В тот памятный день на уроке физкультуры этот кретин (фамилии не помню, а звали его Такэити), как обычно, глазел по сторонам, а мне велели упражняться на перекладине. Я подошел к ней, сделал невинное лицо, нацелился и с воплем совершил прыжок в длину, шлепнувшись задом в песок. То была явная оплошность. Все, конечно, засмеялись, я тоже, улыбаясь, встал, начал вытряхивать из штанов песок, и тут подходит ко мне Такэити (как его угораздило в это время быть у перекладины?) и, толкнув меня в спину, тихо говорит:
— Это ты нарочно. Нарочно.
Я был потрясен. И в мыслях не допускал, что какой-то Такэити — не кто-нибудь другой, а именно он — поймает меня. Мне показалось, что адское пламя охватило целиком весь мир; отчаянным усилием я удержался, чтобы не заорать, чтобы не обезуметь.
И после этого каждый день — тревоги, каждый день — страхи.
Внешне я по-прежнему оставался печальным паяцем, веселил всех вокруг, но иногда вдруг вырывался из груди тяжкий вздох; я стал опасаться, что отныне Такэити будет изобличать все, что бы я ни делал, да еще рассказывать всем направо и налево. При этой мысли на лбу у меня выступала испарина, пустым взглядом безумца я озирался по сторонам. Будь в моих силах — я бы, наверное, караулил Такэити и утром, и днем, и вечером, чтобы не дать ему раскрыть мою тайну. Я крутился вокруг него, пытался внушить ему, что тот прыжок на физкультуре я сделал не нарочно; я старался убедить его, что хочу с ним близко подружиться. Если все мои попытки окончатся безрезультатно, останется только желать его смерти. Вот о чем я неотступно думал. И все же о том, чтобы его убить, я и помыслить не смел. Не раз я мечтал быть убитым, но никогда не замышлял убить кого-нибудь. Да потому хотя бы, что это значило бы осчастливить ненавистного врага.

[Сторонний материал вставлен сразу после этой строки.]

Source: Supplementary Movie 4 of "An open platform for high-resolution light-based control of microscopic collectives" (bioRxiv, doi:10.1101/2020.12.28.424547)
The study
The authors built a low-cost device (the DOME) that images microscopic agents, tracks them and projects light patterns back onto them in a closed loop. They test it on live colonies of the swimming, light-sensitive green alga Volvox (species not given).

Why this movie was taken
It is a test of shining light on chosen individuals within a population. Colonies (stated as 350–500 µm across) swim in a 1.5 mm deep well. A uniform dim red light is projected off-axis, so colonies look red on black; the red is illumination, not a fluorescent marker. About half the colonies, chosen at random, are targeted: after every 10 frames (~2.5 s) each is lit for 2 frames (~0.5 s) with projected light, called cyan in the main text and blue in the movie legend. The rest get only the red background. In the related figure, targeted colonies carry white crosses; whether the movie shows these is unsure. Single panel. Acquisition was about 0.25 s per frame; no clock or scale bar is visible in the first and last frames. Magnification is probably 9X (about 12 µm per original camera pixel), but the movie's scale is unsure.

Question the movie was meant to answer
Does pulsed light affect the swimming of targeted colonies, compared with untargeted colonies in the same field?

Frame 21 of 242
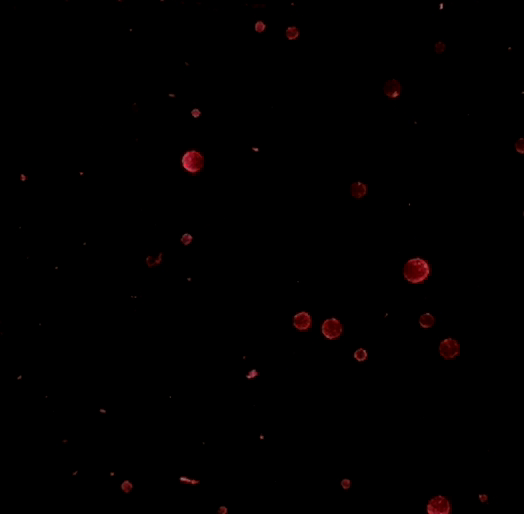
Each sphere is a Volvox colony: a single layer of small somatic cells set in the surface of a clear extracellular matrix, with reproductive cells or daughter colonies inside. In Volvox generally, each somatic cell beats two flagella toward the colony's rear, so the sphere swims forward while spinning about its axis. Eyespots sit next to the photoreceptors, and in Volvox rousseletii they shrink from the front to the rear, where cells are nearly blind (PMC2920248). Blue-green light opens channelrhodopsins, and the resulting ion influx alters, stops or even reverses the beat, mainly in front cells. The somatic cells have no central controller, so steering comes from many local responses as rotation sweeps each cell past the light. Dim red should barely excite these receptors, leaving the pulses as the main stimulus. The experiment asks whether half-second pulses change the swimming of the chosen colonies while their neighbours carry on.

Here the colonies are mostly intact and well separated, and none shows projected light, so this is an interval between pulses; one pulse struck about 2 s ago, and the two largest lit swimmers have already braked and recovered. Scattered red light picks out granular rims, consistent with the surface cell layer, around darker interiors. Diameters vary more than twofold, so young colonies are probably mixed with mature ones. One broken, curled outline may be a ruptured colony or an empty parental shell.

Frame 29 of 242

Дабы как-то приручить Такэити, я однажды, состроив христиански добросердечную физиономию, склонив голову влево на тридцать градусов и обняв его худые плечи, вкрадчивым, елейным голосом стал звать к себе в гости. Проделывать это пришлось не единожды — он всегда отмалчивался, рассеянно глядя на меня. И все же как-то раз после уроков мне удалось затащить его к себе.
Было это, кажется, в начале лета. Полил страшный ливень, и ребята не знали, как возвращаться из гимназии домой. Я же, поскольку жил рядом, собрался бежать, да вдруг у ящиков с обувью заметил уныло сгорбившуюся фигуру Такэити.

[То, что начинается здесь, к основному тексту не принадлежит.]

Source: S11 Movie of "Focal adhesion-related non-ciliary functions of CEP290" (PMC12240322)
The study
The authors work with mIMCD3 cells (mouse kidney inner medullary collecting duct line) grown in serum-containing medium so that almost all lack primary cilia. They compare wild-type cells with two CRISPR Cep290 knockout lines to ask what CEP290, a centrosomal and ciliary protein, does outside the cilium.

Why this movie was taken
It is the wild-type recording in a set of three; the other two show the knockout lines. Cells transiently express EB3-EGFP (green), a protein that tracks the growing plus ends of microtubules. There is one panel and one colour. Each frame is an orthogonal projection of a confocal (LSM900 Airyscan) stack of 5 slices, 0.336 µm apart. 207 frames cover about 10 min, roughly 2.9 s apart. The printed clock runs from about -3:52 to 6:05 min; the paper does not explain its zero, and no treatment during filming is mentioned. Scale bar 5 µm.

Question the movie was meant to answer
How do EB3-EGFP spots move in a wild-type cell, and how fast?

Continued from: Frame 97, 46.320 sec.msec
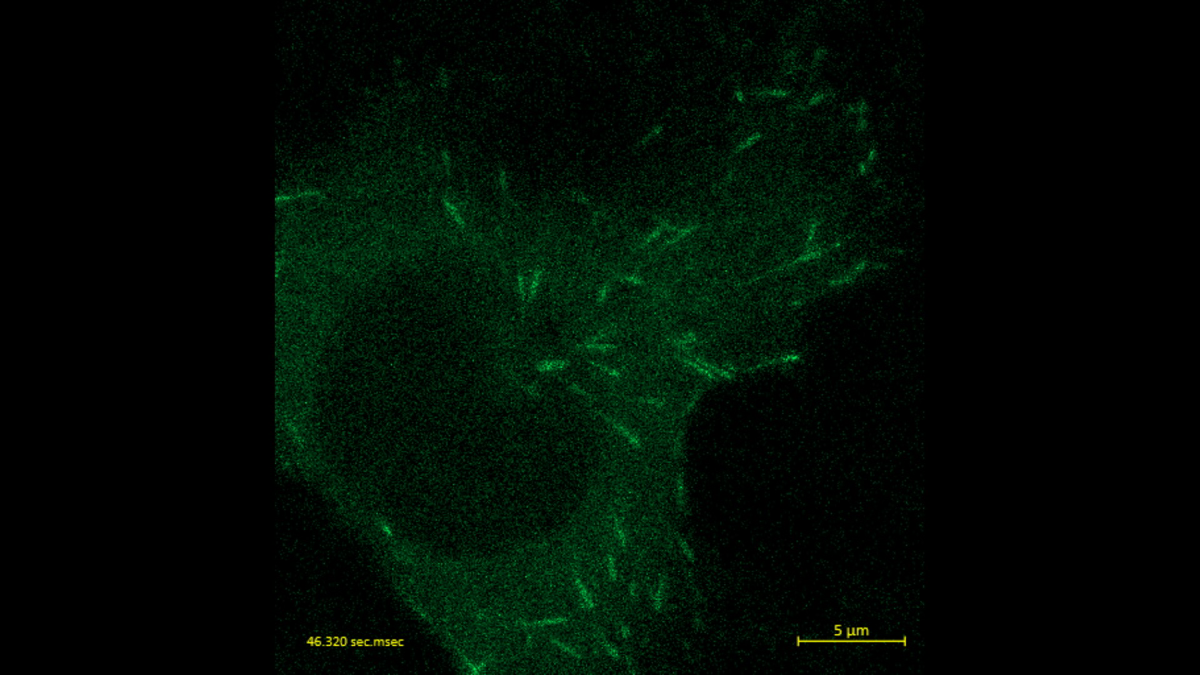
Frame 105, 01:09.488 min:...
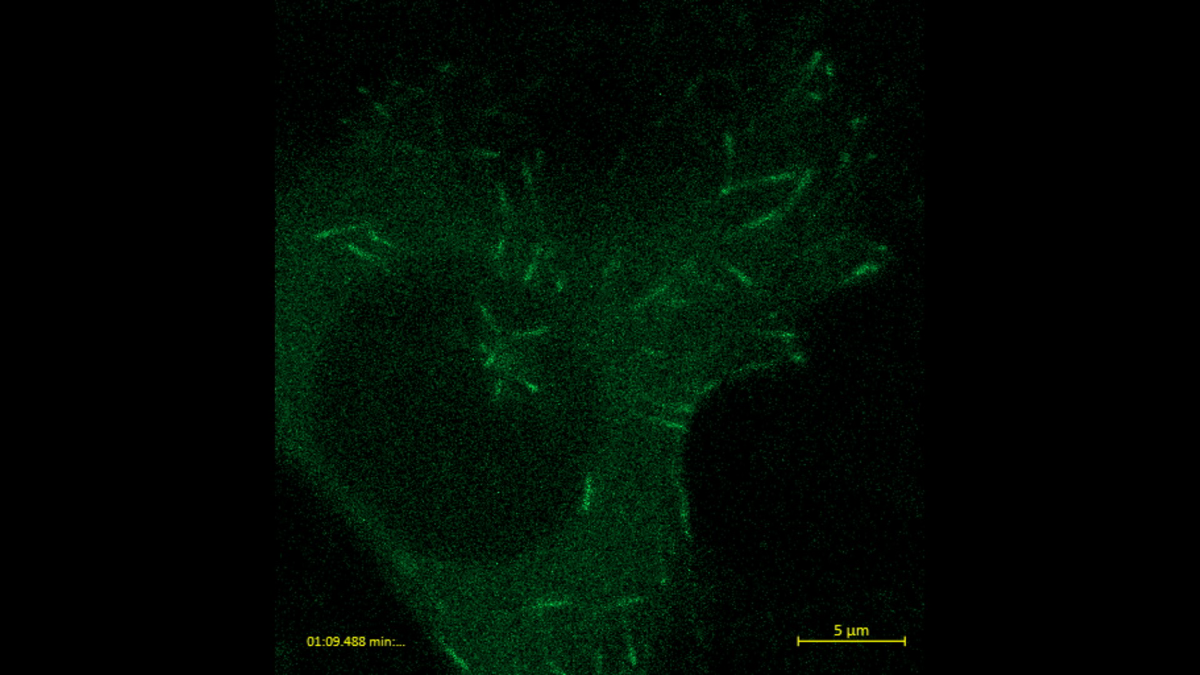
The centrosomal region fires twice in quick succession, ending in an almost all-round spray. Few EB3 comets remain there at 49 s; a compact bright spray forms by 55–58 s and its tips leave in several directions. By 64–67 s a star of short comets has replaced it, opening outward by 69 s, including across the nucleus. Emission direction thus varies between pulses, though nucleation and regrowth remain indistinguishable.

The cohort already leaving at 46 s crosses to the concave edge at about 0.3 µm/s on average, perhaps faster at first, although overlapping tips blur this. Its leading end then hardly advances beside the margin. A pair heading for the upper margin likewise slows from about 0.3 to 0.15–0.2 µm/s, again suggesting peripheral resistance or upward tilt.

EB3 also persists along the concave edge to a corner of the protrusion without extending it, probably as successive ends arrive and stop. Beyond the nucleus, the earlier fan thins as its comets disperse or disappear.

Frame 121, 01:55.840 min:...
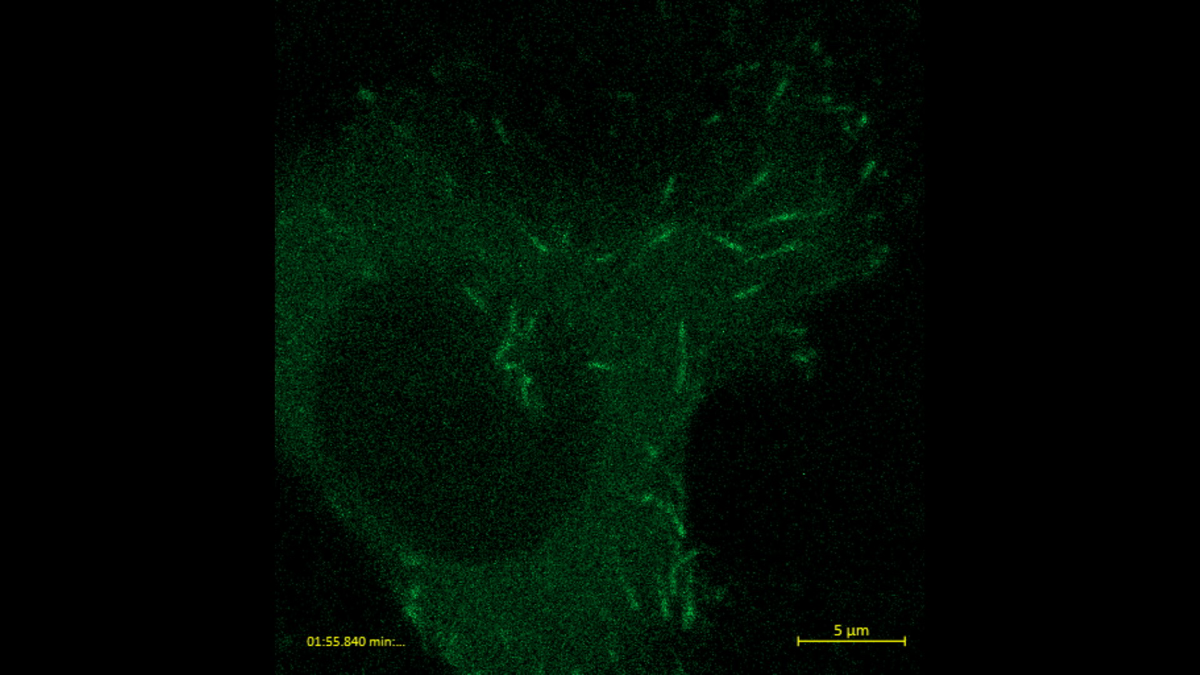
The centrosomal region empties, then rebuilds more slowly than before. The all-round spray has largely dispersed by 78 s and only a few EB3 comets appear there until about 101 s. They crowd together by 107 s and open into another spray by 116 s. Successive strong gatherings are thus about 45–55 s apart here, against roughly 25–35 s for those of the previous two minutes, so emission is pulsed but shows no fixed rhythm.

Ends released at 69 s probably feed the next wave in the neck: comets line its concave edge by 93 s, form a near-parallel sheaf by 101–107 s, then gather along the margin's far arm, a delay that fits growth near 0.3 µm/s.

One long apparent run follows the upper margin into the protrusion for 38 s, averaging about 0.26 µm/s and slowing from 0.3 to 0.2. At the protrusion's corner, comets bend and cross, then fade by 116 s, so EB3 there reflects successive arrivals rather than a permanent deposit.

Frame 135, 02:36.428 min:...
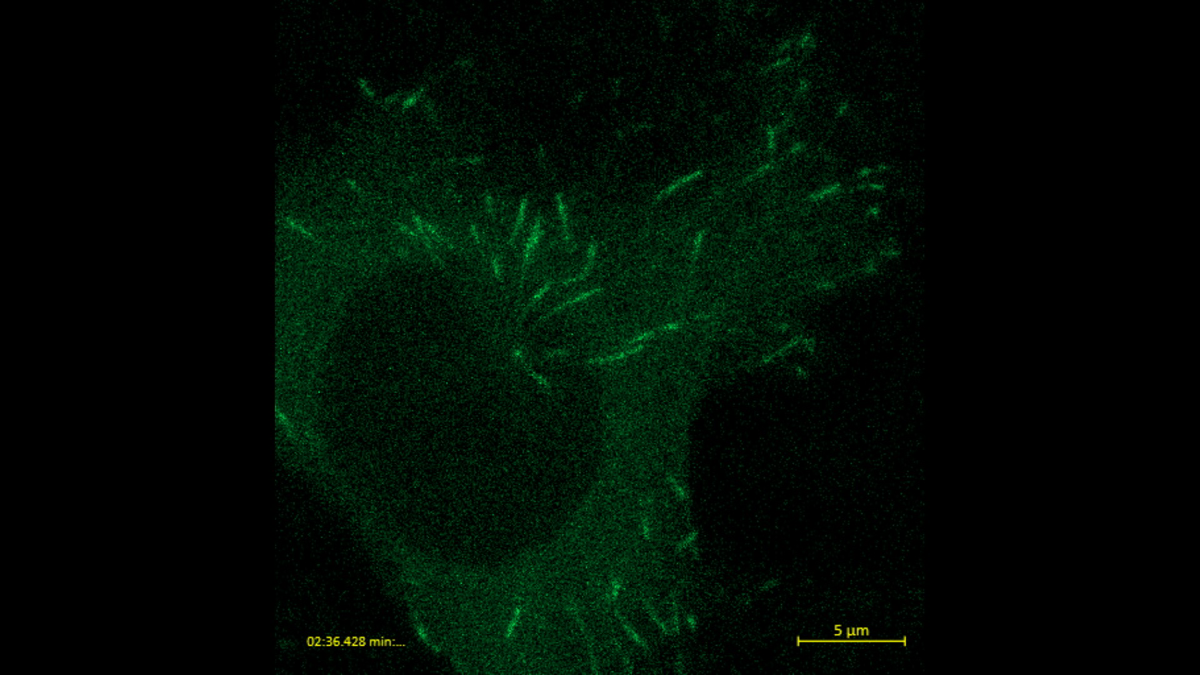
The centrosomal region turns its output toward the upper margin and protrusion and keeps supplying it almost without a gap. EB3 comets regroup there by 2:10, fan upward at 2:16–2:22, form a file by 2:30 and spread into a broad fan by 2:36. Overlapping cohorts blur the pulses seen earlier, so emission varies in rate rather than simply switching on and off.

The neck beside the concave edge loses supply meanwhile. Its last wave grows past the nucleus into the far cytoplasm by about 2:16, leaving the neck sparse; only a few tips follow that margin at 2:36. Two staggered ends now head toward the neck and protrusion base at roughly 0.4 µm/s, probably along a shared track.

One tip crossing into the protrusion probably averages 0.35 µm/s over 20 s, while another beside the upper margin grows at about 0.3. At the far upper corner, a long comet hardly advances from 2:16 to 2:22, consistent with stalling at the cortex.

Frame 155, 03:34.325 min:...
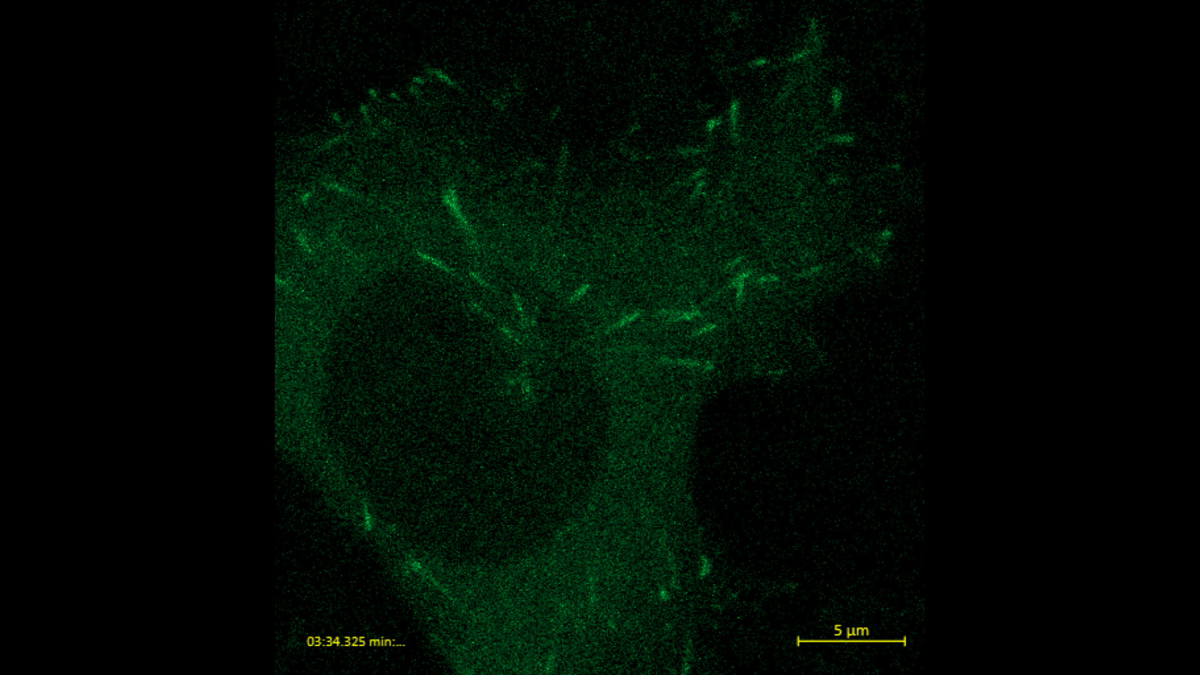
The centrosomal region's broad output lapses, then resumes along two narrower routes. The upward fan reaches the peripheral cytoplasm by 2:56, leaving few EB3 comets at its source until about 3:05, so the nearly gap-free supply noted earlier was temporary. Comets crowd there again at 3:14. By 3:25–3:34 they form files, one along the nuclear border toward the upper margin away from the protrusion, the other toward the protrusion base. This repeated use of narrow paths again suggests guidance by older microtubules.

Several fan tips average about 0.2–0.25 µm/s toward the upper margin and protrusion, slower than those in open cytoplasm earlier. By 3:34 the margin opposite the protrusion carries a row of short comets, probably later arrivals growing slowly or losing their EB3 caps as growth stops. Meanwhile the far cytoplasm, busy at 2:45–2:56, thins out as few replacements enter the neck.

The concave edge still holds its place, but since the start the bright cytoplasm has crept about 1 µm into the dim bay between protrusion and opposite margin, and the dark nuclear area has grown by about 15% as its notch narrows. The thin cytoplasm may be filling slightly, or the imaged slices may be settling toward the substrate.

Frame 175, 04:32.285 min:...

— Пошли, у меня есть зонт,— сказал я и потянул оробевшего Такэити за руку. Под проливным дождем мы побежали ко мне, попросили тетушку высушить нашу одежду, и я повел Такэити в свою комнату на втором этаже.

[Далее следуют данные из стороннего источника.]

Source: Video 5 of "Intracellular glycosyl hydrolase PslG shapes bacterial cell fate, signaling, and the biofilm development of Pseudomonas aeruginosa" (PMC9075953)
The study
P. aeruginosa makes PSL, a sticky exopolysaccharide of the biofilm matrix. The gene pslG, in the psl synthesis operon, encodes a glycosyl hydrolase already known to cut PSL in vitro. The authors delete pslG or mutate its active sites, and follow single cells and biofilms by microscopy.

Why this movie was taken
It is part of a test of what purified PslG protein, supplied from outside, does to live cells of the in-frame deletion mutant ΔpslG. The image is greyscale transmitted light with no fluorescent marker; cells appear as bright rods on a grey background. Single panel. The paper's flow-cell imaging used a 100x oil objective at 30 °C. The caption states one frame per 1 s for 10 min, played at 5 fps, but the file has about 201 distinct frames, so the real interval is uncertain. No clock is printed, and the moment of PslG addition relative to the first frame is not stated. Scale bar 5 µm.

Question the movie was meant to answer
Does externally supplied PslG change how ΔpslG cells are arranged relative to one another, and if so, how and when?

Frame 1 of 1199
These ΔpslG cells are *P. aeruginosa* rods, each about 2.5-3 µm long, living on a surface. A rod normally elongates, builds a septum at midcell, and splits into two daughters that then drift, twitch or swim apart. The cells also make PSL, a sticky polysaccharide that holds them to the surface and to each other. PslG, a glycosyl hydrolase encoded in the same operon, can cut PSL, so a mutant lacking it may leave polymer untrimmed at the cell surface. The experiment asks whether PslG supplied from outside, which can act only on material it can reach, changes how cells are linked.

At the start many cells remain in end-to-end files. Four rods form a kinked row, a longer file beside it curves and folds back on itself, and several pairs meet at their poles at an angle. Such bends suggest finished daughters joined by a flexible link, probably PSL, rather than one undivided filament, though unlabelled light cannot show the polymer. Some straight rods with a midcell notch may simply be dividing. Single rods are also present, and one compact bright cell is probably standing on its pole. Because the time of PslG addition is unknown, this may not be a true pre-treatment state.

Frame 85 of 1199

В семье, где я тогда жил, было три человека: тетка — ей перевалило за пятьдесят, ее старшая дочь лет тридцати — высокая болезненная женщина в очках (она когда-то была замужем, но почему-то вернулась к матери; как и все в доме, я называл ее Анессой), и была еще вторая дочь — Сэцуко, низенькая круглолицая девушка, совсем на свою сестру не похожая; она недавно закончила гимназию.
На первом этаже домика находилась лавка, где в небольшом количестве были выставлены для продажи канцелярские и спортивные товары, но основной доход семье давала не эта лавка, а сдававшийся внаем шестиквартирный дом, который до своей смерти успел выстроить покойный дядя.
Такэити остановился в дверях.
— Ухо болит, — говорит он.
— Под дождем побегал, вот и болит. — Я взглянул на его уши. Они жутко гноились, гной чуть ли не капал из ушной раковины.— Ну, это никуда не годится. Конечно, в таком состоянии уши будут болеть! — Я нарочито громко удивился. — Извини, что потащил тебя в такой дождь.
Ласково, почти по-женски попросив прощения, я сходил вниз за ватой и спиртом, потом положил голову Такэити себе на колени и стал промывать ему уши. Тот, кажется, не почувствовал никакой фальши.
— А тебя, наверное, бабы обожать будут, — не поднимая головы с моих колен, преподнес он мне дурацкий комплимент.
Такэити, конечно же, не осознавал, каким дьявольски страшным было его пророчество, в верности которого мне пришлось убеждаться не раз много лет спустя. «Обожать.. Быть обожаемым...» До чего же пошлые слова, что-то в них легковесное, самодовольное даже; стоит в любой торжественной ситуации прозвучать этим словам — и на глазах рушится величественный храм, наступает полная безучастность; а вот если выразиться по-другому — не «бремя обожания», а, скажем, «беспокойство от любви»,— то величественный храм останется непоколебленным. Странно, но я так чувствую.